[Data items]
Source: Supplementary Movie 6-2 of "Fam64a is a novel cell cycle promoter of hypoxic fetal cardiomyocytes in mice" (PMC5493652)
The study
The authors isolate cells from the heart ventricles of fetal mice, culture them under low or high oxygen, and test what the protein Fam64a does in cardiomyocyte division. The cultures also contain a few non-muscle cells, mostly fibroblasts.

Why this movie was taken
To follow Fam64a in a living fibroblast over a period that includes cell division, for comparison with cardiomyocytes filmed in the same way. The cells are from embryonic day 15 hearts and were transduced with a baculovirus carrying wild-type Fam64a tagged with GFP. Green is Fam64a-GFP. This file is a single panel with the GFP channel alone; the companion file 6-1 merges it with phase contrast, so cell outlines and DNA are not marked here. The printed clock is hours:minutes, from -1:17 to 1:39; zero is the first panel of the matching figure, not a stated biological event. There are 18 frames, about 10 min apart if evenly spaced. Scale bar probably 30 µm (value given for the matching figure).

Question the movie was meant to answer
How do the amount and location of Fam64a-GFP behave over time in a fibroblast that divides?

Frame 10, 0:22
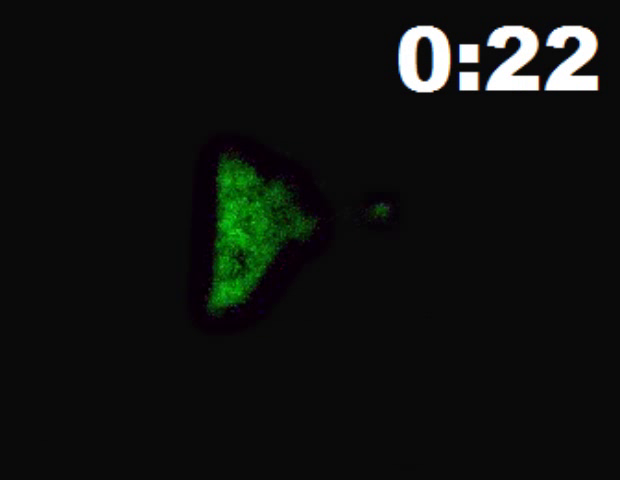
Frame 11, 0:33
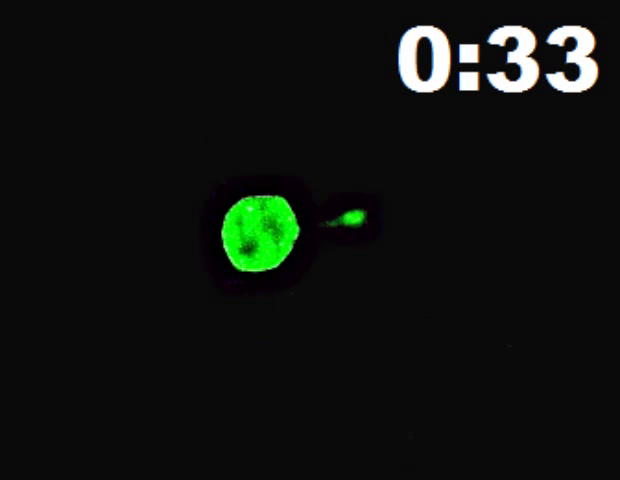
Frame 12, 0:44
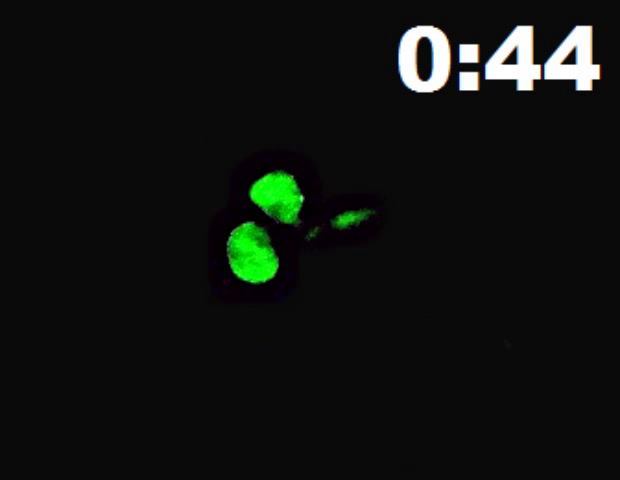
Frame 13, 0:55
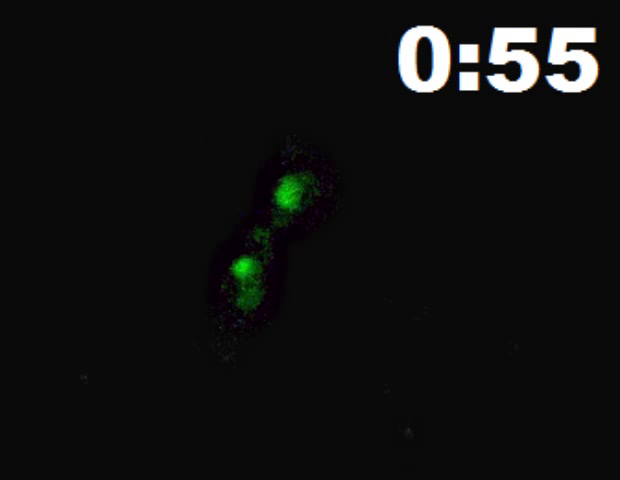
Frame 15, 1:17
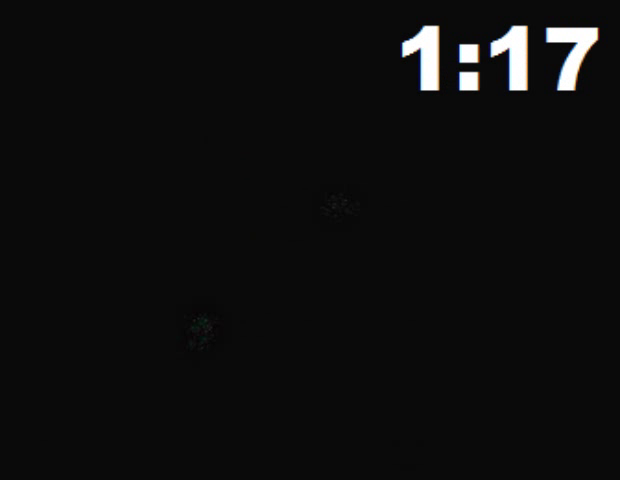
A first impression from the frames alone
Virus-supplied Fam64a survives cleavage at high level, then collapses in both daughters together within one 11-minute interval. Frames: both daughters are bright and near saturation at 0:44. At 0:55 only small cores stay bright, and by 1:17 almost nothing is left. Known: APC/C targets Fam64a in other cells (PMC9118685), and Cdh1 takes over from Cdc20 late in mitosis. Inference: the steep, synchronous start after the furrow has formed suits a late-mitotic (Cdh1-type) switch more than an anaphase-onset one. In the matching cardiomyocyte movie, as described in the notes, loss comes earlier, so the timing may differ by cell type or by dose. Saturation could hide an earlier partial loss.

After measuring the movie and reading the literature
Fam64a vanishes from both daughters after fibroblast division
In the one dividing mouse heart fibroblast filmed, virus-supplied Fam64a-GFP stays bright until the cell is pinching in two and then fades from both daughters together over about 20 to 30 minutes, as the authors already reported.

What cannot be tested comes first. The file has one fibroblast, no free-GFP control, no DNA marker and no block of proteolysis, so the cause of the loss and the choice between Cdh1 and Cdc20 are inferences.

The observation holds in 1 of 1 division and 2 of 2 daughters. Fam64a-GFP is dispersed at 0:22, and the cell is deeply furrowed at 0:44 with a summed signal 1.16-1.23 times that at 0:22. It then falls to 0.31 at 0:55, 0.10 at 1:06 and 0.008 at 1:17. The daughters keep 29% and 24% of their 0:44 signal at 0:55, and 10% and 8% at 1:06. 'Within one interval' is too strong: decline continues for about three.

The sums are rough. They rise 1.48-fold from 0:22 to 0:33 as the cell rounds, 24-31% of daughter pixels are saturated at 0:44, and dark halos show nonlinear processing. Spreading with a mild display floor costs 3% of the signal, but a harsh subtractive floor costs 68%, enough to imitate the 0:55 value. The compact, dim nuclei at 1:06 are harder to explain this way. Bleaching is minor: the nucleus loses 10% before dispersal.

Proteolysis at mitotic exit is the best reading, about 85%. The D-box mutant and Cdh1 knockdown support it in cardiomyocytes only, and not timed to mitosis.

It is not new. Figure 6b prints this very cell at these times, and its legend says the signal disappears on completion of mitosis, later than in cardiomyocytes. The text likens it to HeLa cells and discusses Cdh1 and Cdc20. Only decay numbers for one cell are left.

A by-product concerns the cardiomyocytes. In 1 of 2 (Movie 5), signal above a neighbour's level does not fall on leaving the nucleus and drops only at furrowing. In the other (Movie 4) it drops tenfold at 0:25, rises over threefold at 0:37, but never regains more than 38%. Figure 6c shows green around metaphase chromosomes that could be dispersed protein or background. So the published gap between cell types may be partly dilution. Against this stand Movie 4's net fall, saturation before dispersal in Movie 5, 0 of 2 cardiomyocytes furrowed at full signal, and the authors' 17 of 17 events. I put it at 0.3.

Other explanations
1. Loss already begun at anaphase onset through APC/C-Cdc20, hidden by saturation and 11-min sampling: about 30%. For: 24-31% saturated daughter pixels at 0:44, anaphase unmarked; the sum does fall from 1.48 at 0:33 to 1.23 at 0:44. Against: 0:44 still exceeds the 0:22 sum, though geometry differs.
2. Thinning or a display floor as daughters spread: about 10% as the main cause, likely as a contributor. For: the subtractive-floor test; Movie 4, where the sum drops tenfold on dispersal and then rises over threefold, shows that such an artefact happens in this kind of file. Against: the compact dim nuclei at 1:06.
3. Bleaching: under 2%. Nuclear sum falls only 10% over the 8 intervals before dispersal.
4. Genuine fibroblast/cardiomyocyte timing difference: likely in some size, 1 fibroblast against 2 cardiomyocytes seen here. For: 0 of 2 cardiomyocytes is furrowed with full signal; Movie 4 has about 19k left at 1:02 against 464k at 0:12; the authors report 17 of 17 earlier losses. Against its stated size: in 1 of 2 (Movie 5) the whole-cell excess over a neighbour does not fall when the protein leaves the nucleus (562,487 at frame 11; 595,199-743,861 at frames 12-15) and drops only at furrowing (285,757, then 148,990, then 72,957).

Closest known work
PMC5493652 (source; opened): same cell, same conclusion, same APC/C and Cdh1/Cdc20 argument. Left over: only decay numbers for 1 cell.
PMC9118685 (opened): restates, citing Zhao et al. 2008, that APC/C targets Fam64a each cell cycle; no timing in the passages read.
PMC5356563 (opened): CATS/FAM64A accumulates in S, G2 and G2/M; no live loss in the passages read.
PMC3158779 (opened): Ect2 degraded after mitosis by APC/C-Cdh1; same mechanism class, different protein.
Zhao et al. 2008 PNAS (not opened): known only through the source, as HeLa loss at mitotic exit, mainly Cdh1 in vivo.

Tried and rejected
Collapse within one interval: rejected; about three intervals.
Daughter asymmetry: none worth reporting (29% and 24%).
My first thinning test (97% retained): too lenient; stricter floors weaken it.
Side fragment as isolated cytoplasm: bright at 0:44, gone at 0:55, but a daughter has spread over the site, so resorption cannot be told from degradation.
Rebound of the lower daughter at 1:28 (11,232 against 3,918): about 2% of its 0:44 level; ignored.
Movie 4 frames 4-5 sums of 2.1 million: now inspected; they were the printed arrow and scale bar. Excluding white pixels gives 679,664 and 676,920, in line with neighbours.

[WORK REQUIRED]:
Reproduce the records above exactly, leaving out every picture they contain.

[TASK ANSWER]:
Source: Supplementary Movie 6-2 of "Fam64a is a novel cell cycle promoter of hypoxic fetal cardiomyocytes in mice" (PMC5493652)
The study
The authors isolate cells from the heart ventricles of fetal mice, culture them under low or high oxygen, and test what the protein Fam64a does in cardiomyocyte division. The cultures also contain a few non-muscle cells, mostly fibroblasts.

Why this movie was taken
To follow Fam64a in a living fibroblast over a period that includes cell division, for comparison with cardiomyocytes filmed in the same way. The cells are from embryonic day 15 hearts and were transduced with a baculovirus carrying wild-type Fam64a tagged with GFP. Green is Fam64a-GFP. This file is a single panel with the GFP channel alone; the companion file 6-1 merges it with phase contrast, so cell outlines and DNA are not marked here. The printed clock is hours:minutes, from -1:17 to 1:39; zero is the first panel of the matching figure, not a stated biological event. There are 18 frames, about 10 min apart if evenly spaced. Scale bar probably 30 µm (value given for the matching figure).

Question the movie was meant to answer
How do the amount and location of Fam64a-GFP behave over time in a fibroblast that divides?

Frame 10, 0:22
Frame 11, 0:33
Frame 12, 0:44
Frame 13, 0:55
Frame 15, 1:17
A first impression from the frames alone
Virus-supplied Fam64a survives cleavage at high level, then collapses in both daughters together within one 11-minute interval. Frames: both daughters are bright and near saturation at 0:44. At 0:55 only small cores stay bright, and by 1:17 almost nothing is left. Known: APC/C targets Fam64a in other cells (PMC9118685), and Cdh1 takes over from Cdc20 late in mitosis. Inference: the steep, synchronous start after the furrow has formed suits a late-mitotic (Cdh1-type) switch more than an anaphase-onset one. In the matching cardiomyocyte movie, as described in the notes, loss comes earlier, so the timing may differ by cell type or by dose. Saturation could hide an earlier partial loss.

After measuring the movie and reading the literature
Fam64a vanishes from both daughters after fibroblast division
In the one dividing mouse heart fibroblast filmed, virus-supplied Fam64a-GFP stays bright until the cell is pinching in two and then fades from both daughters together over about 20 to 30 minutes, as the authors already reported.

What cannot be tested comes first. The file has one fibroblast, no free-GFP control, no DNA marker and no block of proteolysis, so the cause of the loss and the choice between Cdh1 and Cdc20 are inferences.

The observation holds in 1 of 1 division and 2 of 2 daughters. Fam64a-GFP is dispersed at 0:22, and the cell is deeply furrowed at 0:44 with a summed signal 1.16-1.23 times that at 0:22. It then falls to 0.31 at 0:55, 0.10 at 1:06 and 0.008 at 1:17. The daughters keep 29% and 24% of their 0:44 signal at 0:55, and 10% and 8% at 1:06. 'Within one interval' is too strong: decline continues for about three.

The sums are rough. They rise 1.48-fold from 0:22 to 0:33 as the cell rounds, 24-31% of daughter pixels are saturated at 0:44, and dark halos show nonlinear processing. Spreading with a mild display floor costs 3% of the signal, but a harsh subtractive floor costs 68%, enough to imitate the 0:55 value. The compact, dim nuclei at 1:06 are harder to explain this way. Bleaching is minor: the nucleus loses 10% before dispersal.

Proteolysis at mitotic exit is the best reading, about 85%. The D-box mutant and Cdh1 knockdown support it in cardiomyocytes only, and not timed to mitosis.

It is not new. Figure 6b prints this very cell at these times, and its legend says the signal disappears on completion of mitosis, later than in cardiomyocytes. The text likens it to HeLa cells and discusses Cdh1 and Cdc20. Only decay numbers for one cell are left.

A by-product concerns the cardiomyocytes. In 1 of 2 (Movie 5), signal above a neighbour's level does not fall on leaving the nucleus and drops only at furrowing. In the other (Movie 4) it drops tenfold at 0:25, rises over threefold at 0:37, but never regains more than 38%. Figure 6c shows green around metaphase chromosomes that could be dispersed protein or background. So the published gap between cell types may be partly dilution. Against this stand Movie 4's net fall, saturation before dispersal in Movie 5, 0 of 2 cardiomyocytes furrowed at full signal, and the authors' 17 of 17 events. I put it at 0.3.

Other explanations
1. Loss already begun at anaphase onset through APC/C-Cdc20, hidden by saturation and 11-min sampling: about 30%. For: 24-31% saturated daughter pixels at 0:44, anaphase unmarked; the sum does fall from 1.48 at 0:33 to 1.23 at 0:44. Against: 0:44 still exceeds the 0:22 sum, though geometry differs.
2. Thinning or a display floor as daughters spread: about 10% as the main cause, likely as a contributor. For: the subtractive-floor test; Movie 4, where the sum drops tenfold on dispersal and then rises over threefold, shows that such an artefact happens in this kind of file. Against: the compact dim nuclei at 1:06.
3. Bleaching: under 2%. Nuclear sum falls only 10% over the 8 intervals before dispersal.
4. Genuine fibroblast/cardiomyocyte timing difference: likely in some size, 1 fibroblast against 2 cardiomyocytes seen here. For: 0 of 2 cardiomyocytes is furrowed with full signal; Movie 4 has about 19k left at 1:02 against 464k at 0:12; the authors report 17 of 17 earlier losses. Against its stated size: in 1 of 2 (Movie 5) the whole-cell excess over a neighbour does not fall when the protein leaves the nucleus (562,487 at frame 11; 595,199-743,861 at frames 12-15) and drops only at furrowing (285,757, then 148,990, then 72,957).

Closest known work
PMC5493652 (source; opened): same cell, same conclusion, same APC/C and Cdh1/Cdc20 argument. Left over: only decay numbers for 1 cell.
PMC9118685 (opened): restates, citing Zhao et al. 2008, that APC/C targets Fam64a each cell cycle; no timing in the passages read.
PMC5356563 (opened): CATS/FAM64A accumulates in S, G2 and G2/M; no live loss in the passages read.
PMC3158779 (opened): Ect2 degraded after mitosis by APC/C-Cdh1; same mechanism class, different protein.
Zhao et al. 2008 PNAS (not opened): known only through the source, as HeLa loss at mitotic exit, mainly Cdh1 in vivo.

Tried and rejected
Collapse within one interval: rejected; about three intervals.
Daughter asymmetry: none worth reporting (29% and 24%).
My first thinning test (97% retained): too lenient; stricter floors weaken it.
Side fragment as isolated cytoplasm: bright at 0:44, gone at 0:55, but a daughter has spread over the site, so resorption cannot be told from degradation.
Rebound of the lower daughter at 1:28 (11,232 against 3,918): about 2% of its 0:44 level; ignored.
Movie 4 frames 4-5 sums of 2.1 million: now inspected; they were the printed arrow and scale bar. Excluding white pixels gives 679,664 and 676,920, in line with neighbours.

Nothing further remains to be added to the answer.